19. Januar 2024
In dieser Arbeit wird die Verwendung eines atemsynchronisierten Olfaktometers beschrieben, um eine transkranielle Magnetstimulation (TMS) mit einer und zwei Spulen während der Geruchsstoffpräsentation auszulösen, die mit der menschlichen Nasenatmung synchronisiert ist. Diese Kombination ermöglicht es uns, objektiv zu untersuchen, wie sich angenehme und unangenehme Gerüche auf die kortikospinale Erregbarkeit und die gehirneffektive Konnektivität bei einem bestimmten Individuum auswirken.
Hier wollen wir die Beziehung zwischen olfaktorischem und motorischem System im Gehirn untersuchen. Wir sind besonders daran interessiert zu erforschen, wie sich angenehme und unangenehme Gerüche auf die kortikospinale Zugänglichkeit und effektive Konnektivität sowohl im normalen als auch im pathologischen Zustand auswirken. Die Erforschung der mechanistischen Grundlagen olfaktorischer motorischer Interaktionen erfordert eine sorgfältige Betrachtung zweier methodischer Aspekte.
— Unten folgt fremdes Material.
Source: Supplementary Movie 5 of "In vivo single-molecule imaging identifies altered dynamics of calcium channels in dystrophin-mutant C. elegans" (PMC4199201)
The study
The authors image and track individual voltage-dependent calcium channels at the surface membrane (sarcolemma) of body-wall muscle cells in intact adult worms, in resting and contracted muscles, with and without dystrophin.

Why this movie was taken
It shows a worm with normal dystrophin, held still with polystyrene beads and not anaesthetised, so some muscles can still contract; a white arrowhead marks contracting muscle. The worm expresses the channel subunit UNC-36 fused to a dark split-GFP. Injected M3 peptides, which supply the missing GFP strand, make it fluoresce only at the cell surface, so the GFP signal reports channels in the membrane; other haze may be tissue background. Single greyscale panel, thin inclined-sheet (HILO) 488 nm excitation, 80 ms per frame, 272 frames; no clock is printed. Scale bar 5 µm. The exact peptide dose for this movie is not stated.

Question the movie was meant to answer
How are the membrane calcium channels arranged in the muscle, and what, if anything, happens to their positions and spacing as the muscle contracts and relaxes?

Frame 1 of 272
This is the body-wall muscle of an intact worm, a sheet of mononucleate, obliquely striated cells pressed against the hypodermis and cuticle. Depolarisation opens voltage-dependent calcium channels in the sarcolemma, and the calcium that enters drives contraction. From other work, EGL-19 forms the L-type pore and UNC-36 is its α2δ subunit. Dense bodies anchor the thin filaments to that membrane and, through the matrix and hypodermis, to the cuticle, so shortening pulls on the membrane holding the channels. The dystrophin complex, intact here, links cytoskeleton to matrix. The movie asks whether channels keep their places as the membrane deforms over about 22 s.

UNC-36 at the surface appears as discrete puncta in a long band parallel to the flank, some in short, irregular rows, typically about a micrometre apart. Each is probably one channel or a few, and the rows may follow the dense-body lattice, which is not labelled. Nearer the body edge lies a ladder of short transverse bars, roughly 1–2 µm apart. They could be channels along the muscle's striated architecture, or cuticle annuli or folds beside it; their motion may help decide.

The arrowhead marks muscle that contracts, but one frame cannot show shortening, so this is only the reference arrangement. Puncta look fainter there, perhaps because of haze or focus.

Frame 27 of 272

Erstens ist es unerlässlich, innerhalb derselben Versuchsphase unterschiedliche olfaktorische Bedingungen zu liefern. Zweitens ist eine präzise Steuerung und Synchronisierung der olfaktorischen und TMS-Stimulationen mit den Atemphasen erforderlich. Wir stellen eine neue Methode vor, die für die rigorose Untersuchung der Modulationen der kortikospinalen Erregbarkeit und der effektiven Konnektivität entwickelt wurde, die bei der Wahrnehmung angenehmer und unangenehmer Gerüche auftreten können.
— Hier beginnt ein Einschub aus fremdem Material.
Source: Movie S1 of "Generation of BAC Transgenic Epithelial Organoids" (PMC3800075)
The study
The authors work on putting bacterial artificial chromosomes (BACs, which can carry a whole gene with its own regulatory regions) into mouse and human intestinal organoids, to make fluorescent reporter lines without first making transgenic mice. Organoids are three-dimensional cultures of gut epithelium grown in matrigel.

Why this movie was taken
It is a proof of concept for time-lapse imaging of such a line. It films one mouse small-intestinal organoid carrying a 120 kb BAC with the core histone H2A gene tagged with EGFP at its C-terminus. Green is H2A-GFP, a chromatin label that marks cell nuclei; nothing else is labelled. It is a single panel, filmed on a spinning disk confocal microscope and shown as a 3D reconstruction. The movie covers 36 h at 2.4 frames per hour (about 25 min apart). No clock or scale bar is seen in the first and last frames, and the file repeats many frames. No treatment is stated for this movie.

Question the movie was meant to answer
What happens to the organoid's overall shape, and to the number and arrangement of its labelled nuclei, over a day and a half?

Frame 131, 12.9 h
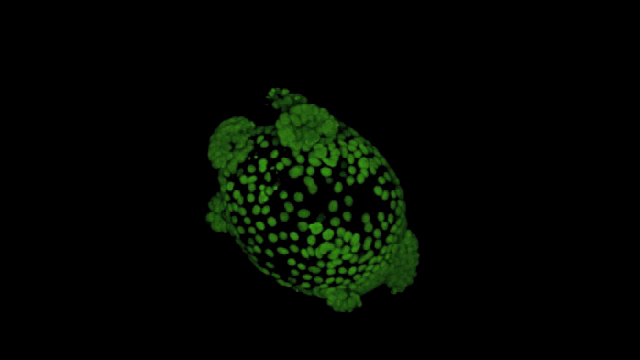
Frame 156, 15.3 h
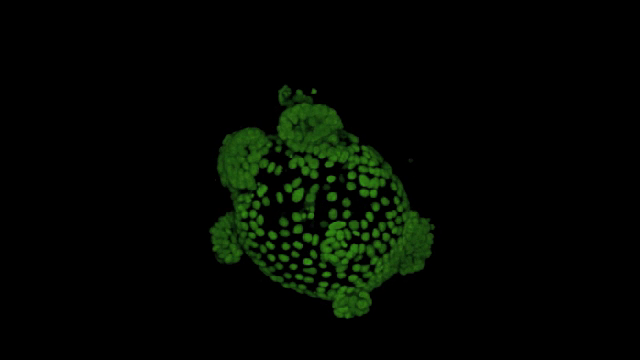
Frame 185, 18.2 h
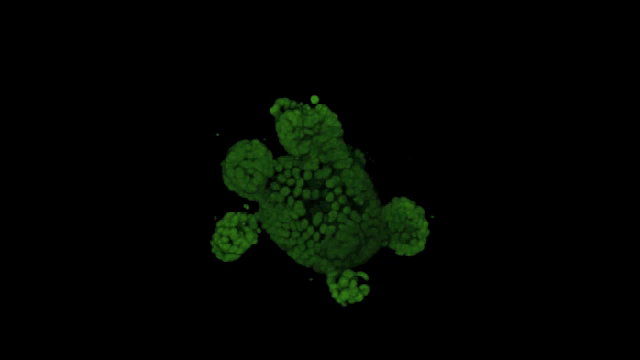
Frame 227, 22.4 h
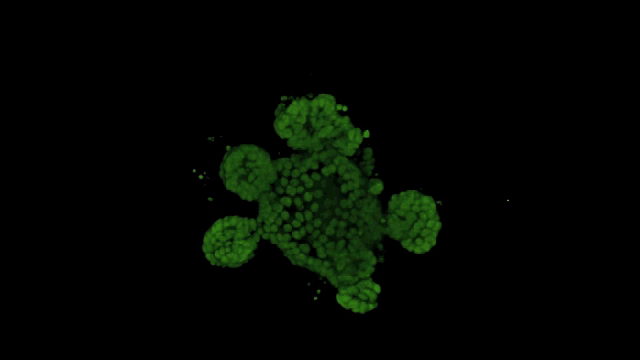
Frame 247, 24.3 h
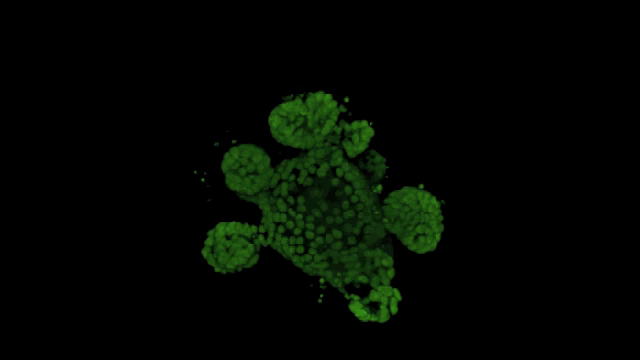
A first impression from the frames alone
The cyst collapses quickly after a slow start while every bud keeps its shape. Seen: the cyst narrows slowly from about 16 h, then by its largest step between 17.7 and 18.2 h, and ends nearly a third narrower. Wall nuclei draw together, while the buds keep much of their size and stand on sharper necks. Known: enterocyte fluid uptake and lumen shrinkage help crypts fold in other intestinal organoids, and budded crypts resist later volume changes. Inference: the slow-then-fast course suggests two phases, perhaps absorption or contraction followed by a leak, rather than steady uptake. Here the buds were rounded before the collapse, so deflation may sharpen and lock crypt shape rather than start it.

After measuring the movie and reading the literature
Gut organoid's hollow centre deflates; buds keep size
A mouse mini-gut swells for about 14 hours, then its hollow centre loses about a third of its width in roughly 3 hours while the four buds that could be measured keep nearly the same size; a second of the three filmed mini-guts also deflates, but why they do so was not tested.

The cause of the deflation was not tested: there is no 3D volume, barrier dye or inhibitor. The one indirect check, luminal red in a single S3 organoid, is equivocal.

What is seen is real. The S1 organoid inflates as a thin-walled cyst for about 14 h, holds near 168 px width until 15.4 h, then falls to 117 px by 18.3 h, a 31% loss. Inscribed radius, silhouette and solidity agree. Time points are each repeated about four times, but nothing is spliced at the event.

The 'largest step' is over-read. Losses grow smoothly: 3, 4.5, 5, 7, 9, 11, 11.5 px. A sphere losing volume steadily narrows ever faster, and cubed width accelerates at most twofold, so S1 alone does not call for two phases.

'Every bud keeps its shape' is narrowed. Four of five buds could be measured; three grew slightly and one shrank 8% while the cyst lost over a quarter of its radius. Only two of five seams narrowed; two did not change and one widened, though these lines are crude. Several buds look rounded before most of the narrowing, by eye only, so 'sharpen and lock' is untested. Nuclei drawing together has only weak numerical support.

Two of three filmed organoids deflate. S3 goes from 149 to 110 px over nine hours, with real acceleration. S2 begins with almost no lumen and tells us nothing.

For water absorption, mean luminal red in S3 rises from 6.4 to 11.7 as the cyst shrinks and the medium outside does not brighten. Against it, total red falls by 13-30% in the fast phase, one rise comes without shrinkage, red continues to rise after shrinkage stops, and loose particles appear around S1 late in the collapse. An earlier particle count that seemed to oppose a leak is withdrawn, because it included wall nuclei. I put water loss at about 50% and leak at 30%.

The source paper shows before-and-after snapshots in Figure 3A and 3C; in the passages found it does not mention deflation. The nearest paper opened, PMC11999871, already reports 20-80% lumen loss during normal budding and budded crypts robust to volume change. A 2021 paper on inflation-collapse dynamics could not be read. What is left is a by-eye ordering in one organoid, so I score this low.

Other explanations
1. Leak or small rupture (about 30%). For: loose bright particles become visible outside the S1 organoid from about 17.5-18.8 h on, total red falls in the S3 fast phase, and S3 accelerates. Against: S1 is a smooth 3 h ramp, no red rise outside S3.
2. Absorption then leak, the first reader's two phases (inside rival 1, about 10%). S1 has no break in rate; S3's acceleration is compatible. Not excluded.
3. Active wall contraction as driver (about 15%). For: thicker wall in S3. Against: passive recoil looks the same; no myosin label.
4. Rotation, flattening or rendering (<5%). Against: silhouette and width both fall, measured buds do not shrink in proportion, and S3 shows it without 3D rendering. Depth is not available.
5. Imaging damage (<10%). Against: buds grow on for 18 h. No unimaged control.

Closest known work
Nearest opened: PMC11999871 (Xue et al., Nat Phys 2025; passages read). Same: 20-80% lumen volume fall in normal bulged-to-budded development; budded crypts hold shape under later volume change; deflation speeds budding but, in earlier modelling, is not strictly necessary. Differs: it finds volume reduction at the onset experimentally required for budding. Left as new: only that, by eye, several buds look round before most of the deflation, plus the time course.
PMC8419000 (Tallapragada 2021, inflation-collapse dynamics in intestinal organoids): not openable, known only by title and citation; the likeliest direct precedent and could remove even that.
PMC7611697 (Nat Cell Biol 2021): not openable; the first reader's fluid-uptake claim was not verified.
PMC12164025 (opened): commentary, snap-through in 20-30 min; here 3-9 h.
PMC12807866 (opened): pancreatic organoids, raised permeability collapses lumina; other tissue, imposed leak.

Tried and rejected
- Detached-object count in S1 withdrawn as evidence: it also counts isolated wall nuclei, so its fall during collapse does not argue against debris. External particles were not separately counted.
- Two-phase reading of S1: step sizes grow smoothly.
- Nuclear affine tracking: poor correlation and control drift; an earlier version gave no output.
- Watershed bud areas: unstable before about 17.5 h.
- Opening-based central area: includes buds later.
- S3 threshold outline: jumps at frames 33-34; replaced by a rim radius, whose NE points catch a small bud after frame 43.
- S2 as negative control: starts almost without lumen.

Alle diese Stimulationen werden synchron mit der menschlichen Nasenatmung abgegeben. Diese Methode ebnete den Weg für klinische Untersuchungen, die abnorme Wechselwirkungen zwischen olfaktorischem und motorischem System untersuchten. Wir wenden diese Methoden derzeit bei Patienten mit psychiatrischen Störungen an, die mit Veränderungen in der autonomen Wahrnehmung von Gerüchen und maladaptivem Annäherungs- oder Vermeidungsverhalten einhergehen.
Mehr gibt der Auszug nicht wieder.